Bring together copies of the lines in the data below that contain the word "multiphoton".

(Beginning of Data)

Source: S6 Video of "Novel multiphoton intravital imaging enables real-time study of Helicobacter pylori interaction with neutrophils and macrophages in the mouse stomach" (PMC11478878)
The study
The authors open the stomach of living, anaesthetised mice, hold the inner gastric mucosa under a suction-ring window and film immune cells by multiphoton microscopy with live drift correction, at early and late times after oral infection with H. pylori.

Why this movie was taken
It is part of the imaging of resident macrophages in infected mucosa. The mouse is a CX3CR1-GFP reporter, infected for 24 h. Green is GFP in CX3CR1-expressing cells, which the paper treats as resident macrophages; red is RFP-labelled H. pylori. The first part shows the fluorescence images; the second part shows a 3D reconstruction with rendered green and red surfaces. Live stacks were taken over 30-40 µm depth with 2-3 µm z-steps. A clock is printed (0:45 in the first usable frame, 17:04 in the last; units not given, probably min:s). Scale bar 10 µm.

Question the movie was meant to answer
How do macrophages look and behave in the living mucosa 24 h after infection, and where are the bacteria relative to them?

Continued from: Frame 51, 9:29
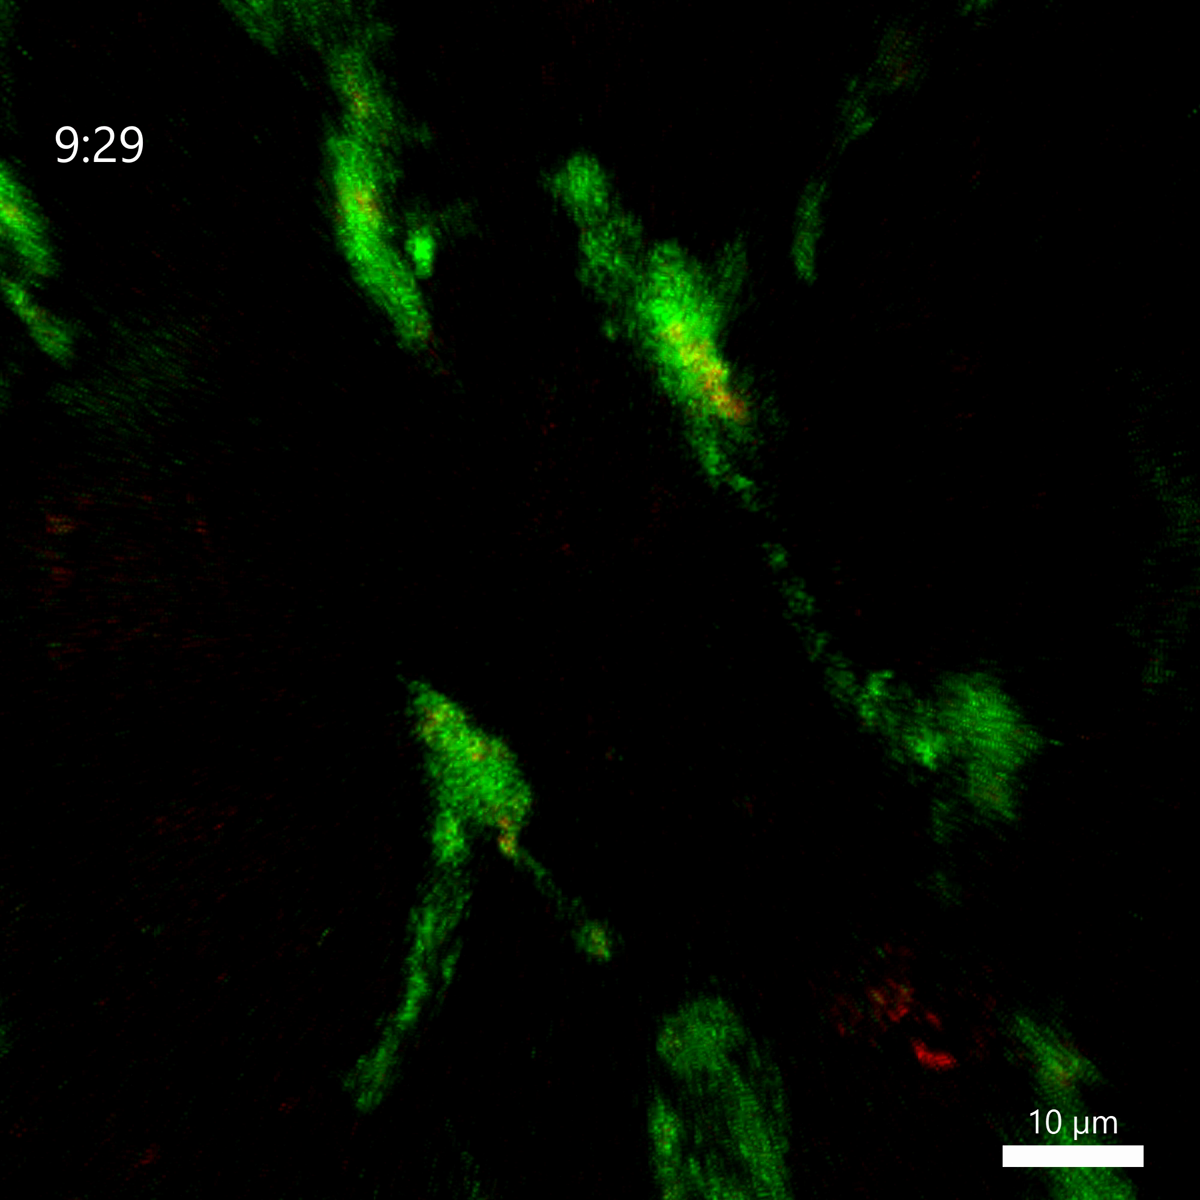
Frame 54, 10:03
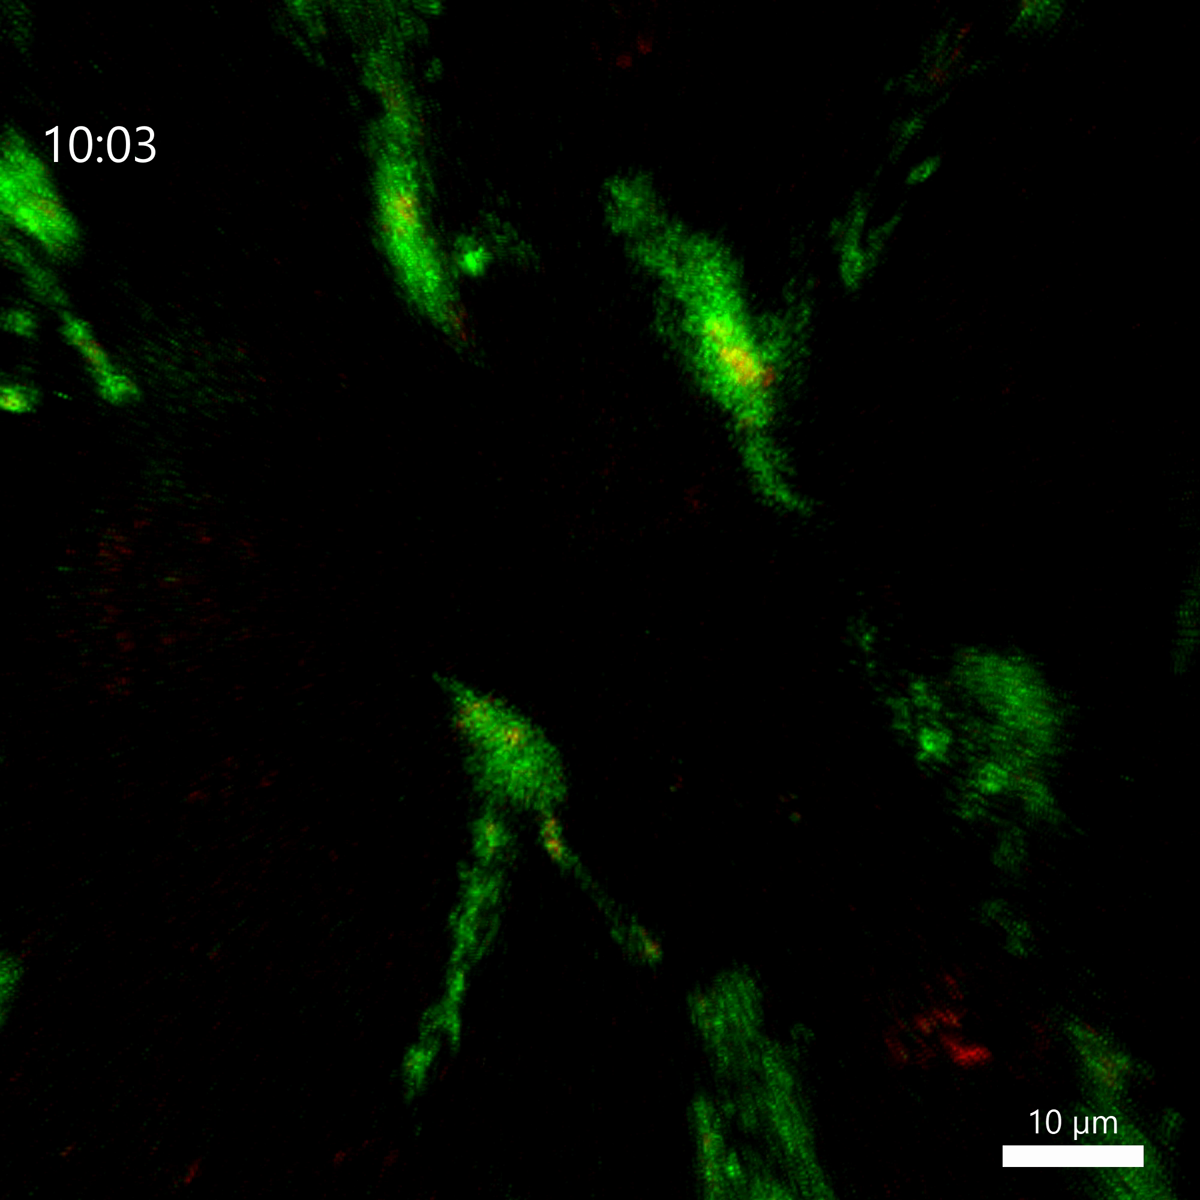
The macrophages remain anchored, and the back-and-forth pattern proposed earlier has held for another turn. In one image update, most bodies move together by about 2–3 µm. As the gap between the two-pronged cell's short arm and its neighbour narrows from about 6 to 3 µm, the strongest RFP-channel overlap again lies nearer its macrophage's body centre. This strengthens the case for tissue moving through the imaged depth over vesicle transport.

The Y-shaped cell's side branch breaks down to a few fragments while faint pieces of its lower tail appear farther out. Loss and gain in the same cell also fit refocusing, so the recent 17 µm strand was probably not new growth toward its neighbour. The gland-edge macrophage's bright side knob persists but is rounder, still compatible with partial retraction.

The RFP object now looks joined to adjacent fragments, favouring a small cluster over a lone bacterium, though debris remains possible. It stays about 6 µm from the nearest macrophage, with no visible capture.

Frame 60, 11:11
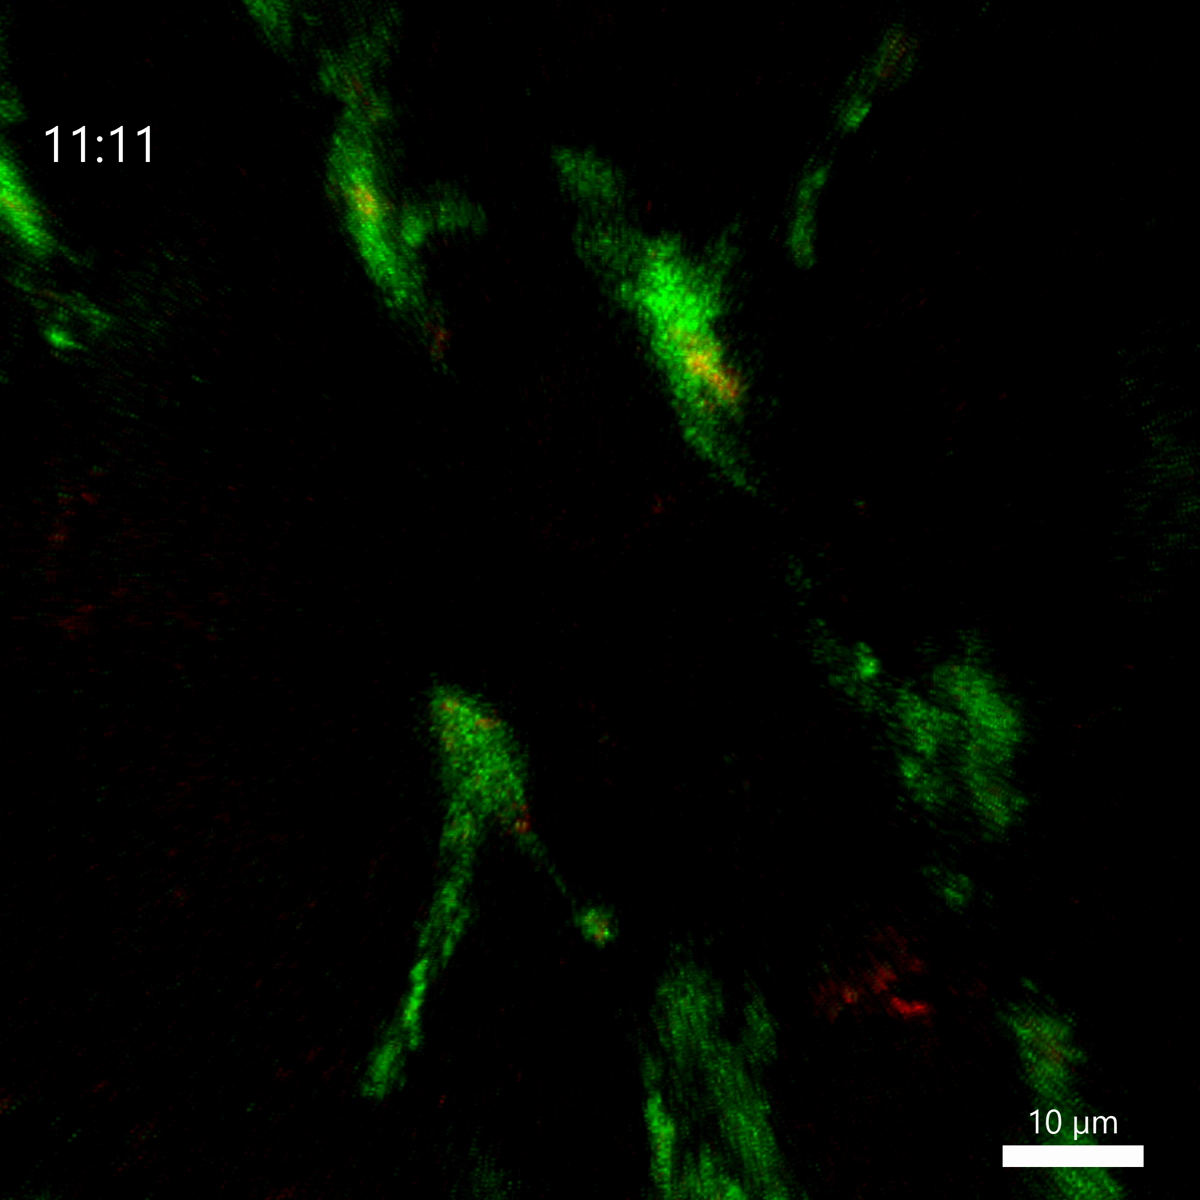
The macrophages stay anchored, and the gland-edge macrophage regains its side branch, so I withdraw the earlier suggestion of partial retraction. Its isolated bright knob becomes a strand about 5 µm long by 10:37 and remains one at 11:11. Regrowth is possible, but a branch returning to the imaged depth is likelier, because the Y-shaped cell's side branch also fills in.

Most bodies move together by about 2–4 µm over two image updates. The two-pronged cell dims to about 60% at 10:37 and then mostly recovers, while the macrophage with the strongest RFP-channel overlap barely changes. Such a reversible, local drop fits tissue tilting out of the imaged depth, not bleaching. The dimming cell's short arm fades with it, then reappears as a thin strand with a bulb, about 5 µm from its neighbour. The RFP-channel overlap lies toward its macrophage's edge in both images, so the tissue movement does not alternate regularly with each update.

The RFP cluster moves roughly 5 µm, broadly with the tissue. Its faint margin now lies about 3 µm from the macrophage on its other side, but neither flanking cell visibly engages it. A small RFP-channel patch at the gland-edge macrophage's tip persists from the first images, so it is not a new capture.

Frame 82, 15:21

(End of Data)

(Solution below)
Source: S6 Video of "Novel multiphoton intravital imaging enables real-time study of Helicobacter pylori interaction with neutrophils and macrophages in the mouse stomach" (PMC11478878)
The authors open the stomach of living, anaesthetised mice, hold the inner gastric mucosa under a suction-ring window and film immune cells by multiphoton microscopy with live drift correction, at early and late times after oral infection with H. pylori.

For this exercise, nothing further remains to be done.